11. M. B ne peut pas utilement se prévaloir des dispositions de l’article L. 211-3 du code des relations entre le public et l’administration à l’appui de son moyen tiré de l’insuffisance de motivation de la décision du 7 février 2025 portant assignation à résidence dès lors que la motivation de ces décisions est explicitement prévue par l’article L. 732-1 du code de l’entrée et du séjour des étrangers et du droit d’asile. En tout état de cause, cette décision est suffisamment motivée en droit par le visa notamment du 1° de l’article L. 731-3 du code de l’entrée et du séjour des étrangers et du droit d’asile et est suffisamment motivée en fait par la mention de ce que l’intéressé, qui a fait l’objet d’une obligation de quitter le territoire français prise par la préfète de Meurthe-et-Moselle le 7 février 2025 et qui justifie d’une adresse à Orléans, ne peut immédiatement ni regagner son pays d’origine, ni se rendre dans un autre pays. Par suite, le moyen tiré de l’insuffisance de motivation de la décision attaquée doit être en tout état de cause écarté comme manquant en fait.
12. Il résulte de ce qui précède que les conclusions à fin d’annulation présentées par M. B doivent être rejetées.
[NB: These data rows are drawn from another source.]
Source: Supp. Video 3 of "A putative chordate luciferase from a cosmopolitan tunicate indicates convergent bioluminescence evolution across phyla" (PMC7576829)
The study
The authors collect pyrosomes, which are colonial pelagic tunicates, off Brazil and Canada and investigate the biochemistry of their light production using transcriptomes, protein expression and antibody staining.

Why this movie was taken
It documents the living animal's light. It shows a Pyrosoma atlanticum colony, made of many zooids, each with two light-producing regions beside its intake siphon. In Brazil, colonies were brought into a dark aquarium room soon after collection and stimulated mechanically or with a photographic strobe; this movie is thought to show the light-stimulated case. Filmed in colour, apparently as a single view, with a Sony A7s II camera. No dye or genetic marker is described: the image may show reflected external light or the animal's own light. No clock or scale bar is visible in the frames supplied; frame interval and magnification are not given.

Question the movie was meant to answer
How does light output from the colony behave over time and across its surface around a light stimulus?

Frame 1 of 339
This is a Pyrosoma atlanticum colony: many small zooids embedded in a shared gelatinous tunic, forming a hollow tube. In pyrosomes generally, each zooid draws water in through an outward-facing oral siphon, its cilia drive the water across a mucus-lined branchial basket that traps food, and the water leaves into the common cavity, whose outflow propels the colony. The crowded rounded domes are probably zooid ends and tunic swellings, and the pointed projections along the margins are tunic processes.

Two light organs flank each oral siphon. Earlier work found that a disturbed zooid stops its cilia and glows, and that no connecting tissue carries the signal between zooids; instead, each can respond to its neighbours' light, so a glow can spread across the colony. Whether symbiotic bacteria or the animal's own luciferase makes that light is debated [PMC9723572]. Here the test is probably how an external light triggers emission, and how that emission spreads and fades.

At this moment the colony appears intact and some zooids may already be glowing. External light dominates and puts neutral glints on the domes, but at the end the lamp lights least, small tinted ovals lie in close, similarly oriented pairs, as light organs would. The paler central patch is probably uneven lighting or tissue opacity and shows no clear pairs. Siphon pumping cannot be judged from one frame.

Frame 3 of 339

Sur les autres conclusions :
13. Eu égard à ce qui vient d’être énoncé, les conclusions de M. B à fin d’injonction doivent être, en tout état de cause, écartées, ainsi que celles présentées au titre des frais liés au litige.
D E C I D E :
Article 1er : Les requêtes n°s 2500598 et 2500667 de M. B sont rejetées.
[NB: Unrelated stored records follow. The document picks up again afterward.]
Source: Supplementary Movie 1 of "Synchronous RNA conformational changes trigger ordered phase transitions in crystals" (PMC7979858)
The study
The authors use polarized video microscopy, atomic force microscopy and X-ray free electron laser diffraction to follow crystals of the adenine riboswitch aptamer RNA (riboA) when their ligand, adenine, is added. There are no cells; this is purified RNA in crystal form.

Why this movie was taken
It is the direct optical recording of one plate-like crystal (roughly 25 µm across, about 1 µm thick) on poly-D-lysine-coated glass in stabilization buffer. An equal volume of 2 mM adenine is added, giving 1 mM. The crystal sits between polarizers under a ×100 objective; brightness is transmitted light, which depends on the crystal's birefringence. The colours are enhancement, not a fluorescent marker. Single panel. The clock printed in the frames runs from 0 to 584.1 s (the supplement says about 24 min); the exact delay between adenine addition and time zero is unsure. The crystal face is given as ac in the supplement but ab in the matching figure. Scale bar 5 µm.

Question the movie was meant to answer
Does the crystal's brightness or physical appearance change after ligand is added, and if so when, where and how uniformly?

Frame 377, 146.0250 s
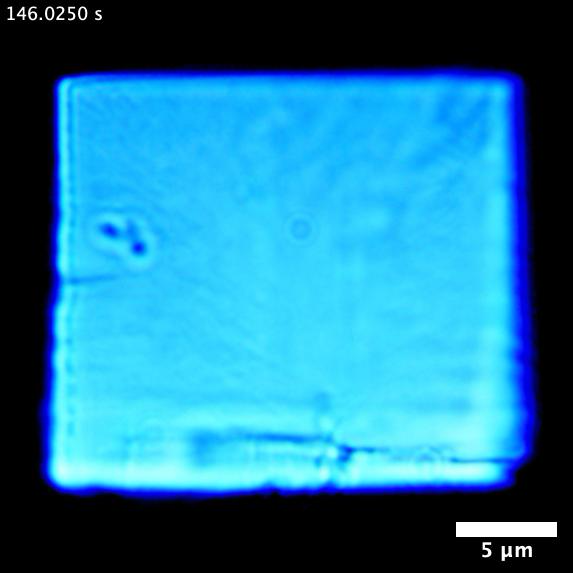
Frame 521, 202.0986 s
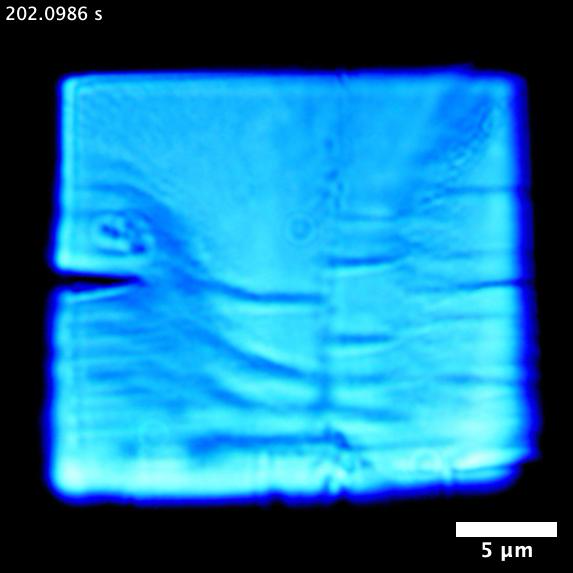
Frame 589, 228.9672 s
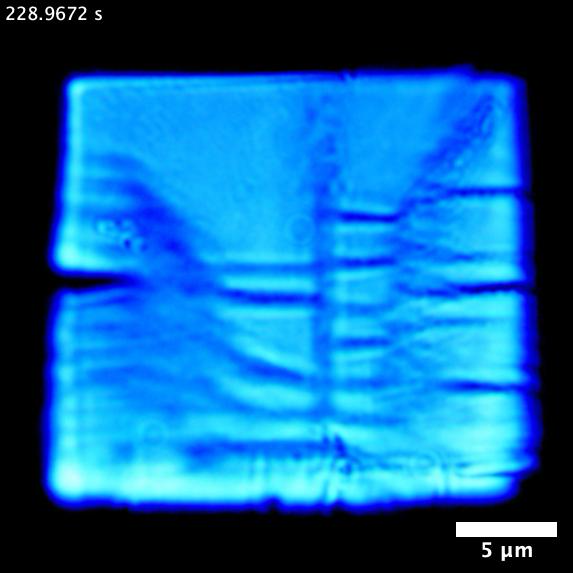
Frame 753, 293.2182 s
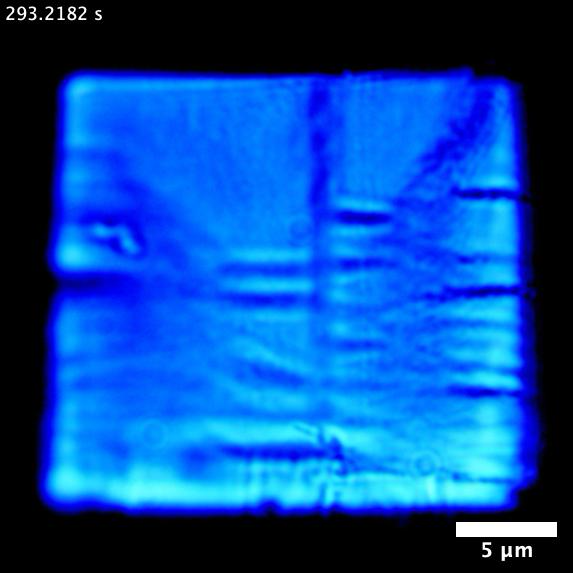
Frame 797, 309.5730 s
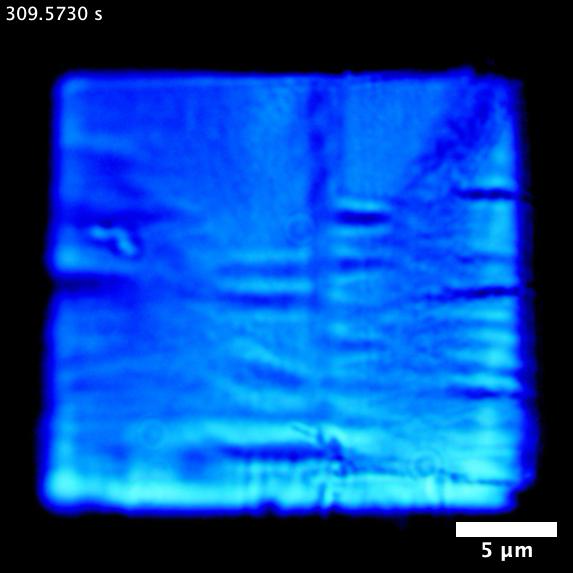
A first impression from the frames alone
Edge cracks sit near the half and quarter points of the crystal's length. Seen by eye: the first crack enters the left edge almost exactly midway between the top and bottom edges. The right edge later shows three main cracks at roughly one quarter, one half and three quarters of the same length, the middle one level with the left crack and faintly traceable early. All are widest at the edge and stop inside. The notes treat the crack sites as unexplained. Established mechanics: a layer stretched through its bond to another layer tends to crack near the middle, then near the middle of each fragment. Inference: the margin is put in tension by a lengthening interior (or by attachment to the glass), so geometry and stress transfer may set the crack sites more than ligand entry or old damage does. One crystal with few cracks could match by chance.

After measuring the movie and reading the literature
Ligand-swollen RNA crystal cracks near mid-edge first
In one RNA crystal that lengthens after its ligand is added, both side edges crack first near mid-length and one of them later about a quarter of the way from each end, but these sites also lie near small old dents, so it is untested whether geometry or old damage chose them.

What cannot be tested comes first. This is one crystal, and neither of the other two movies can show edge cracks. A rule for crack sites needs many crystals, free and attached. The one test of old damage that could be run does not favour geometry clearly: the four main sites lie closer to old edge dents than chance if every small dent counts (P=0.015), less convincingly if only clear dents do (0.06-0.17).

Within this crystal the described pattern is there. The left edge cracks at 0.49 of its length from frame 361. The right edge darkens at 0.50 from frame 412, then at 0.73 and 0.28 about 28 s later. The mid-length site comes first on two of two edges, and four of four main sites lie within about 0.03 of a half or quarter point. But those sites were picked as strongest: only three of six strong right-edge lines fit, two misfits begin together with the quarter lines, and a quarter-point pair forms on one edge of two. On the left only faint lines darken near those points, before the right mid crack, without a visible gap. Random placement gives such a fit in 0.2-2% of cases, or 15% if cracks strongly avoid one another.

The mechanical idea has direct but partial support. The interior lengthens before the margins: at frame 430, +3.2 pixels at x=150 against -0.2 at the left margin, and on the right +1.9 at x=300 against +0.5 at x=440. The left crack becomes a real gap that takes up roughly 0.6 to 1.5 of that margin's lengthening, depending on the cut-off, then narrows while the crystal stays long. Against this, no lengthening beyond error is measurable when the first dark line appears, the right-hand lag is broad rather than confined to a rim, and openings on the right are not distinguishable from dark lines in a painted control. That the lag causes the tension, and that glass adhesion does not, is inference.

The source paper says only that the crystal fractures; Fig. 1a shows the lines unmarked, and Supplementary Figs 1, 2 and 6 do not treat them. The nearest paper, on the same RNA crystals, reports fractures that anneal and transitions beginning at an edge defect. Parallel edge cracks from chemical lattice strain and cracking between earlier cracks are known elsewhere. What remains new is the position, order and margin lag in one crystal: a modest new case of a known kind, with defects still a serious rival.

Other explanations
1. Old defects alone set the sites (about 0.3). For: left crack on a recess, faint older lines at the right quarter sites, site-recess match P=0.015 over all recesses; riboA transitions can start at a defect (PMC8256710). Against: P is 0.06-0.17 with only clear recesses; the right mid site has only a 0.2 px recess; the equally deep left recess at 392 and darker old right lines at 353 and 460 did not become main new cracks.
2. Chance alignment or selection (about 0.1). For: 3 of 6 strong lines, one crystal; P about 0.15 under strong crack repulsion. Against: the three are the darkest and the middle leads on both edges.
3. Glass attachment supplies the tension instead of a lagging margin (not separable here; compatible with the best reading on sites). Against: earlier interior lengthening is seen directly; detachment could still explain closing.
4. Dark lines without opening: under 0.03 for the left crack (intensity falls to background). For the right lines flow steps of 2-5 px (TV) are no larger than painted lines give (3.5-4.2 px), so their opening is unproven.

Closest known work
Nearest: PMC8256710 (opened, keyword passages): riboA crystals show stress fractures on transition, waves begin at an edge defect, many fractures later anneal. Same: material, fracture, closing. Left as new: crack positions along the edge, the mid-then-quarter order, and the margin lagging the interior, in one crystal.
PMC8248999 (opened, passages): cracks in larger riboA crystals attributed to defects and weak points; no positions.
PMC9424638 (opened, passages): severely cracked areas left out of analysis.
PMC6394742 (opened, passages): chemical lattice strain makes nearly equally spaced parallel edge cracks in feldspar; there the rim contracts, here the interior lengthens first.
PMC11389785 (opened, passages): new cracks between old ones halve the spacing in drying colloid.
PMC6015027 (opened, passages): regular cracks in stretched metal films; edge roughness not the key factor there.

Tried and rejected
Block-matching strain maps passed a synthetic stretch but were too noisy on real frames; not used. ILK flow was unstable even in the control. TV flow makes false steps at painted dark lines, so only the left step is used. My earlier statement that the left gap equals or exceeds all the margin's lengthening is narrowed: it depends on the cut-off. My earlier statement that the left edge has nothing at the quarter points is corrected: faint dark lines, no visible gap. A check returned no output and was rerun smaller as a check. Movie 3 checked for mid-edge cracks: unresolved.

Article 2 : Le présent jugement sera notifié à M. A B, à la préfète du Loiret et à la préfète de Meurthe-et-Moselle.
Rendu public par mise à disposition au greffe le 17 mars 2025.
La magistrate désignée,
Sophie LESIEUXLa greffière,
Sébastien BIRCKEL
La République mande et ordonne à la préfète du Loiret et à la préfète de Meurthe-et-Moselle en ce qui les concerne ou à tous huissiers de justice à ce requis en ce qui concerne les voies de droit commun, contre les parties privées, de pourvoir à l’exécution de la présente décision.